黑暗是一件很可怕的事情,尤其是還是在暴雨的天氣。

幾乎什麼也看不見。

想想看,到處雜草叢生,樹木橫斜,石頭遍地的地方,雖然沒有百米的懸崖但是幾十米的陡坡卻到處都是。

嬌滴滴的大少爺,失去了光源,平衡感極差,這個時候他會遭遇什麼?

在一聲淒厲慘叫發生的同時,喻止秋滾下山坡。

而號稱三百六十度無死角,24小時全年無休,風雨雷電永不退縮的攝像頭,停機了。

在這場雨剛開始下的時候。

山上亮起來第三個光源。

第三個光源目標明確的向著兩個挨著的光源靠近。

雲荑很不高興,她的臉皺成一個大包子,憤憤地端著手裡的托盤,真是一群沒有下線的東西。

他們不配吃她的食物!

“雲桑,我們上山幫幫他們吧。太危險了,他們畢竟只是普通的人。”

一向好脾氣的雲荑這次居然也生氣,坐下沒聊幾句就帶著特地給他們做的宵夜打道回府了。

雲桑難得看到雲荑生氣的樣子,也覺得好玩,要不是左手打傘,右手提燈,非要上去戳一下她的小圓臉,但是嘴裡吐出的話卻冰冷冷的。

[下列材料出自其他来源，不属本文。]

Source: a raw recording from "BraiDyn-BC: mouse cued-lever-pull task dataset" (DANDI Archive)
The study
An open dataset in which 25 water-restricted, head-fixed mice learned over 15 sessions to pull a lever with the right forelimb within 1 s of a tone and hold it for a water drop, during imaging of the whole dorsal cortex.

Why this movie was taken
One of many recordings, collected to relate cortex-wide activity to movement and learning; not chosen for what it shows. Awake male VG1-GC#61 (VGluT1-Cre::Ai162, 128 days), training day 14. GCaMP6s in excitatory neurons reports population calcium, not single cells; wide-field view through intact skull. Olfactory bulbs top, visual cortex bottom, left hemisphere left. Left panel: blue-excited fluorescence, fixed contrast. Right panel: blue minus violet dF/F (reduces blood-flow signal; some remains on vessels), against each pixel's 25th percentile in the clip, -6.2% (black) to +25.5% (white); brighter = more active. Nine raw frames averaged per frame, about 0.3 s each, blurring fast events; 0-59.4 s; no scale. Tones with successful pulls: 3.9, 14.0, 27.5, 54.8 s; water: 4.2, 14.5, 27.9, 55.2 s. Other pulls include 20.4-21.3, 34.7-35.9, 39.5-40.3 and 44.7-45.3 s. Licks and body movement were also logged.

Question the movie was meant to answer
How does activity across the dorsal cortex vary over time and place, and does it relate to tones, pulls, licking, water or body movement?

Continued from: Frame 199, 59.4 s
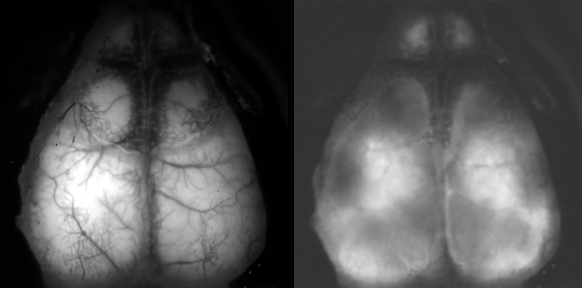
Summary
Dorsal cortex works here as linked bilateral networks, driven by thalamic, callosal and long-range input, whose excitatory populations repeatedly switch between a few regional states. A central somatosensory state, probably limb and trunk, opens the movie, fades by 3.9 s and returns during or after every sustained pull. A frontal and visual surge appears near 14.1, 20.1, 26.1, 34.8, 39.3 and 44.1 to 44.4 s, usually while somatosensory cortex is low; frontal cortex surges largely alone at 24.6 s and visual cortex alone at 42.0 s. Between these come quiet periods, deepest at 43.5 to 43.8 s, when much somatosensory and visual cortex reaches the display floor while anterolateral frontal cortex stays active. By 59.4 s the cortex is again broadly active, resembling 0.0 s. Activity is mostly bilateral, as in other work on ongoing cortical activity (PMC6510533).

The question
Yes for place, time, pulls and body movement; only partly for the rest. Central somatosensory activity follows body movement closely: over 2 s bins its correlation with the load sensor is 0.86, and 0.81 to 0.91 in three comparison clips, one of them at rest without rewards. Frontal activity relates instead to pulls (about 0.6 at zero lag), and visual activity tends to come 0.3 to 0.6 s before them. A left forelimb-territory bias of 3 to 5% dF/F fits right-limb feedback in four of nine sustained pulls (around 5.7, 15.9, 40.2 and 56.4 s) but is absent in others. Water is not needed for the somatosensory state (21.0, 35.7, 40.2 and 45.6 s), nor is licking (45.6 s). Activity precedes the 27.5 and 54.8 s tones, and every tone is followed by a pull, so a tone response cannot be isolated.

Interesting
1. Frontal or visual surges are followed by somatosensory activity within about 1 s when a pull comes with them (14.1, 20.1, 34.8, 39.3, 44.4 s), but by somatosensory silence when none does (24.6, 26.1, 42.0 s). The surge may be a state from which movement can start, with limb feedback filling somatosensory cortex only if it does. I am confident of the order, not the cause. The surges are equally large before blood correction. Some GCaMP6 lines show brief, large interictal-like events (PMC5604087), and these frames cannot exclude that. Test: field-potential recording, with pupil and body video, aligned to surges with and without pulls.

2. The midline sinus brightens at the start of each sustained pull and fades at release (correlation 0.91), with no measurable tissue shift, and ignores the surges themselves. This fits brief venous emptying with effort, like the early haemoglobin loss in draining veins of running mice (PMC11931294). Confidence is high for timing and moderate for cause; in another session of this mouse some pull bouts lacked it. Test: measure haemoglobin and sinus diameter against pull force.

3. The olfactory bulbs brighten late in or after several pulls (21.9, 37.5, 41.1, 46.5 s), about 0.6 to 0.9 s behind somatosensory cortex, and also track body movement, perhaps through sniffing. The timing is moderately certain; sniffing is a guess. Test: record breathing, and block nasal airflow.

4. Probable primary visual cortex is dimmer than its surround at 26.7, 34.8, 42.3 and 59.4 s, suggesting that higher visual areas can be recruited separately. Confidence is low to moderate because area borders are inferred. Test: map retinotopy in this mouse, then repeat in darkness with eye tracking.

“雲荑,咱們倆不懂這些,所以沒有參與,他們是雲裳,雲綺商量的結果,你覺得她們不會想到這些嗎?”

雲桑不急不緩,思路清晰,她永遠會做一個理性大於感性的人,她也瞭解她們。

這次節目辦的可以說是更糟糕,沒有一點意思,要不是主辦方別有用心,在這一次之後就再無後續。

曾經做過戰地記者的杜空宇是一個極度迷信的人,她厭惡一切與“死”有關的東西,但是這次只有四個人。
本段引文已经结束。